Have you ever been asked to do anything that you didn’t feel up to, or qualified for, or deserving of? That’s the allegory of Thomas Covenant.

Have you ever had your flawless character corrupted by external evil, forcing you to face an insurmountable task alone because it is your self-appointed duty to vanquish it, and asking others for help might endanger them, so against all odds you go it alone? That is the allegory of Frodo.

Thomas Covenant = Pressed into political/military service, do the best you can while screwing up left and right due to your own limitations.

Frodo Baggins = Diagnosed with cancer, you kill the cancer by yourself with meditation instead of going to a doctor and getting chemo.

Ellis Dee, would you consider posting your “Tolkien’s story is about perfect creatures who have no flaws” comment as a separate thread? It’d be a bit of a lightning rod for book-fans, but I’d also hope it might begin a discussion about character development (or lack of) in the trilogy.

Sure, I’ll take the fall for you. :slight_smile:

The second Thomas Covenant trilogy is much weaker than the first, but I do much prefer the first to the Lord of the Rings trilogy.

I agree wholeheartedly.

Here’s that new thread, squeegee

I have to say, Ellis Dee, I’d also love to see a discussion on the character developement (or lack there of, depending upon your POV) of Tolkien’s characters.

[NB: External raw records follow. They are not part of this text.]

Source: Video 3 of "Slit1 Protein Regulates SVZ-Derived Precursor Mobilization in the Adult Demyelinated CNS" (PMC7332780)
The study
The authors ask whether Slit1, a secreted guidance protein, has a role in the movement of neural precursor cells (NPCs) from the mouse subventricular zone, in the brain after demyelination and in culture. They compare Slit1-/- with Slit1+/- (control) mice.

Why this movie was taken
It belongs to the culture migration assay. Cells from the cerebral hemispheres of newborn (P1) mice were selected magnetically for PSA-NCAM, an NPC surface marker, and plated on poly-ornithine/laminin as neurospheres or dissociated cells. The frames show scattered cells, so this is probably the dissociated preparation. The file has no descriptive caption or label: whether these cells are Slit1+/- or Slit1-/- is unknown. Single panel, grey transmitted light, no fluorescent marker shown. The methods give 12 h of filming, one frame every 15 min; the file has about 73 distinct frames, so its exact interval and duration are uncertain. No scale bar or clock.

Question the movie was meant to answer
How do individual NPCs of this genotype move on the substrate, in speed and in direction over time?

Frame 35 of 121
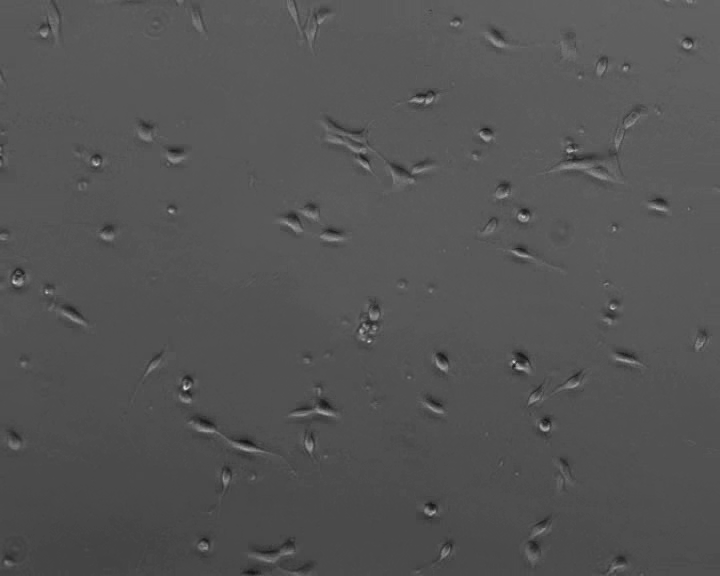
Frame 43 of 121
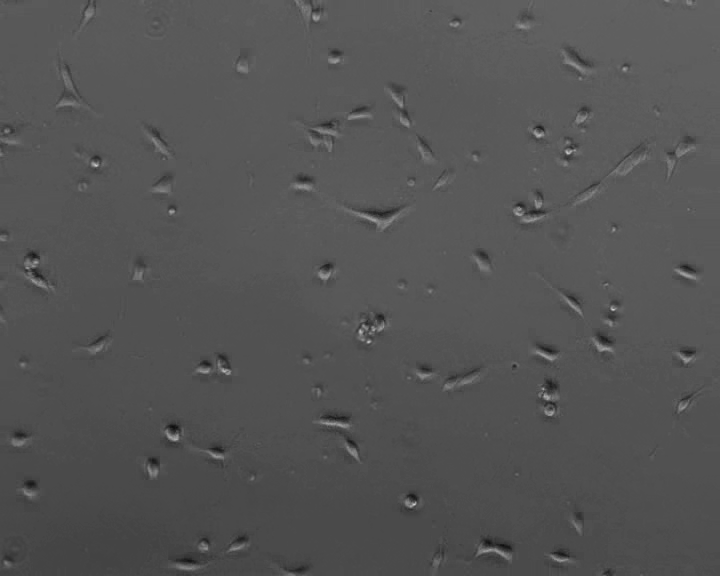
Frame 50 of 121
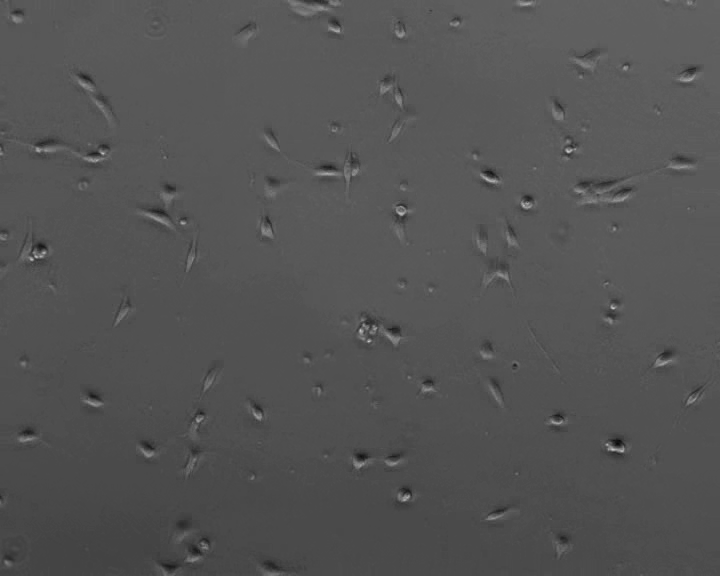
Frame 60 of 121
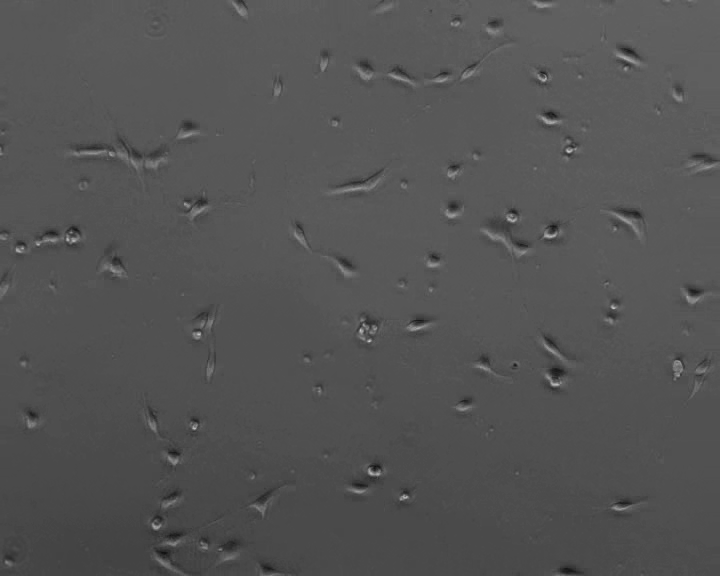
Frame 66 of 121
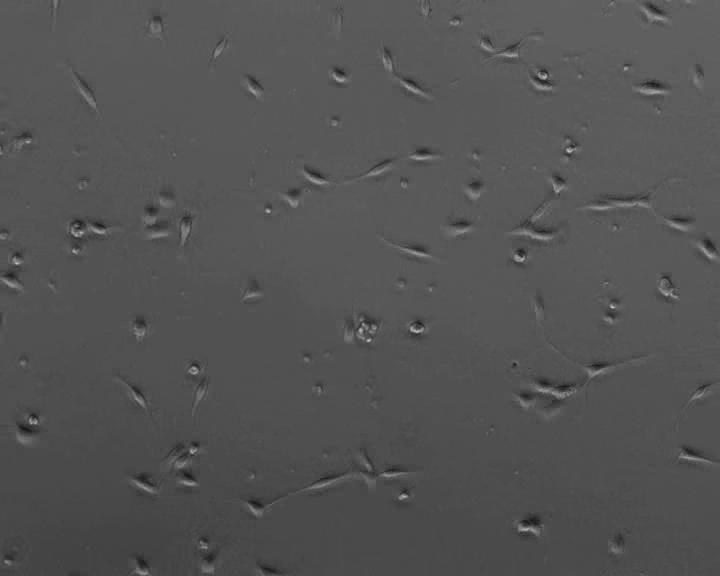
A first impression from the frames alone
One motile cell takes up a stationary round body and carries a changing load for the rest of the movie. Seen: a particle-bearing round body fixed since frame 1 is touched by a neighbour (frames 28-31) and is gone from its place by frame 35, when a cell with bright granules sits nearby. That cell then crawls, elongates, rounds and turns repeatedly. Its load looks like many granules around frames 66-73, but often like one or two discrete particles at frames 93-107, sometimes held at the far end of a process. Established: microglia and some neural progenitors can engulf dead cells. Inference: the carrier may be clearing, shedding or merely dragging material, and the apparent decline in granules could be digestion, loss or focus. A contaminating phagocyte is a serious alternative to a precursor.

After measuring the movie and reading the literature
A crawling brain precursor-like cell carries cell debris
In a culture of migrating mouse neural precursors, one crawling cell probably picks up a stationary round body and carries bright particles to the end of the film; a few other bodies in this and a sister film are shifted or towed, though most touched bodies stay put, and swallowing is not shown.

What cannot be tested comes first: the film has one grey channel, so it cannot show whether the load is inside the cell, whether the round body is dead, or whether the carrier is a precursor.

Round bodies litter this sorted culture. One, near (573,380), sits still from frame 1 with a small satellite shifting around it. A smooth crawling cell touches it at frame 31. At 33 two elongated profiles lie in line; by 35 the body is gone and a cell nearby carries bright particles. Its template match falls from 0.87 to 0.06 while drift stays within about 4 px. Pick-up is probable, but only one distinct image covers it.

The loaded cell can be followed by eye to the end, over about 914 px. From frame 83 one discrete particle moves with the soma (step correlation 0.91, 15 steps). It goes out to 37 px at the end of a process at 103-105 and is back at 21 px by 108. It is therefore carried outside the soma outline for part of the time. It may also have come from debris passed at 83-88. The suggested decline in granules was not shown, with a crude detector.

Other cases exist but are few. At upper left of Video 3, cells carry a group of three or four bodies from about frame 93. In Video 4, five of 40 static spots shift at cell contact, and one is left standing a short way off to the end. Against any broad claim, 45 of 59 static spots in the two films stay, and 30 of those were touched or passed closely. Pick-up is thus the exception. Videos 1 and 2 are too crowded to test.

Adhesion and towing fits best (about 65%). Engulfment by a precursor (17%) or a contaminating phagocyte (12%) stays open: the carrier is unusually granular, and no microglial marker appears in the passages read.

The paper plots speed and turning; its supplementary images are in vivo stains. The nearest precedent is a culture in which astrocytes gather corpses and a neuron pulls one in by its process. What is left is small: a cell in a sorted precursor culture that keeps migrating with its load. A pH-sensitive label on dead cells plus a membrane dye, then Iba1 and PSA-NCAM staining of the tracked carrier, would decide it.

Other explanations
1. Engulfment by a neural or oligodendrocyte precursor, about 17%. For: body vanishes from its place, disc and granules inside the outline; stem-cell uptake of apoptotic fragments is reported. Against: no image shows enclosure; no steady loss of spots; a particle is held outside on a process.
2. Contaminating phagocyte such as microglia, about 12%. For: persistently granular, compact carrier; most other cells leave bodies alone. Against: it elongates and extends a thin process like its neighbours; the paper reports 90-94% PSA-NCAM+ and 90-91% Nestin+ cells. No microglial marker is mentioned in the passages read, so it stays open.
3. The round body was alive and spread or crawled off at 33-35, and another granular cell was followed, about 5%. For: moving satellite, one intermediate image. Against: by eye the profile count there falls by one and the approaching cell looked smooth.
4. Focus, drift or compression artefact, about 1%: drift is at most about 4 px and 14 of 19 static spots persist.

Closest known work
Nearest: PMC3312890 (opened): time-lapse of mouse neural-stem-cell-derived cultures; astrocyte processes adhere to corpses and gather them, and a neuron adheres to a dead cell by a process and pulls it to the soma. Same: process-held corpse drawn to a cell. Differs: injured, differentiated mixed culture; gatherers did not migrate; 21 of 26 contacted neurons died. What is left as new: a crawling cell in a sorted precursor culture that keeps migrating with its load (1 carrier).
PMC9537123 (opened): neural stem cells phagocytose apoptotic fragments. Differs: added labelled fragments, fate question, no towing seen in the passages read.
PMC6364505 (opened): Dictyostelium picks up and drags particles by non-specific adhesion; 24 of 44 collisions are singled out in the passage, which was cut before the outcome. Differs: organism and cargo.
PMC11263107 (opened by keyword): review of oligodendrocyte-precursor phagocytosis of axons, synapses and myelin. Differs: no corpse towing.
PMC9889886, PMC9534756 (search results only): oligodendrocyte precursors ingest axons or synapses.

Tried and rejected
'Routine' collection of bodies: rejected, since 45 of 59 early-static spots stay and 30 of those 45 were contacted. The contact measure uses pixel change in a ring, so it includes near passes and its thresholds were set once. Loss score as a pick-up count: rejected; in Video 4 two of nine 'lost' spots are still there, and in Video 3 (686,44) vanishes between frames 35 and 43 with no cell seen at it in the images viewed, (409,180) is still standing at 61, (552,156) seems to join its neighbours after a cell passes and (372,176) is unclear, so only (573,380) is a followed pick-up. Granule decline as digestion: not shown. Template search for the ring body of Video 4 lost it in several images, and two ring bodies cross at 53-60, so hand-over between cells is by eye and uncertain. Speed effect of the load and a genotype comparison were not tested; neither movie is labelled. Searches for neuroblast phagocytosis did not return a direct match.

If you do in fact start such a thread, be sure to let me know! :wink:

Whoops! Guess I should refresh a given page before I actually respond to it, eh? That’ll learn me. I’m off to check out the new thread. (-:

FWIW, I’d take the opposite side of your proposition. For the most part, I’m satisfied with the growth of the main characters in the novels. Your milage did vary, which I find interesting.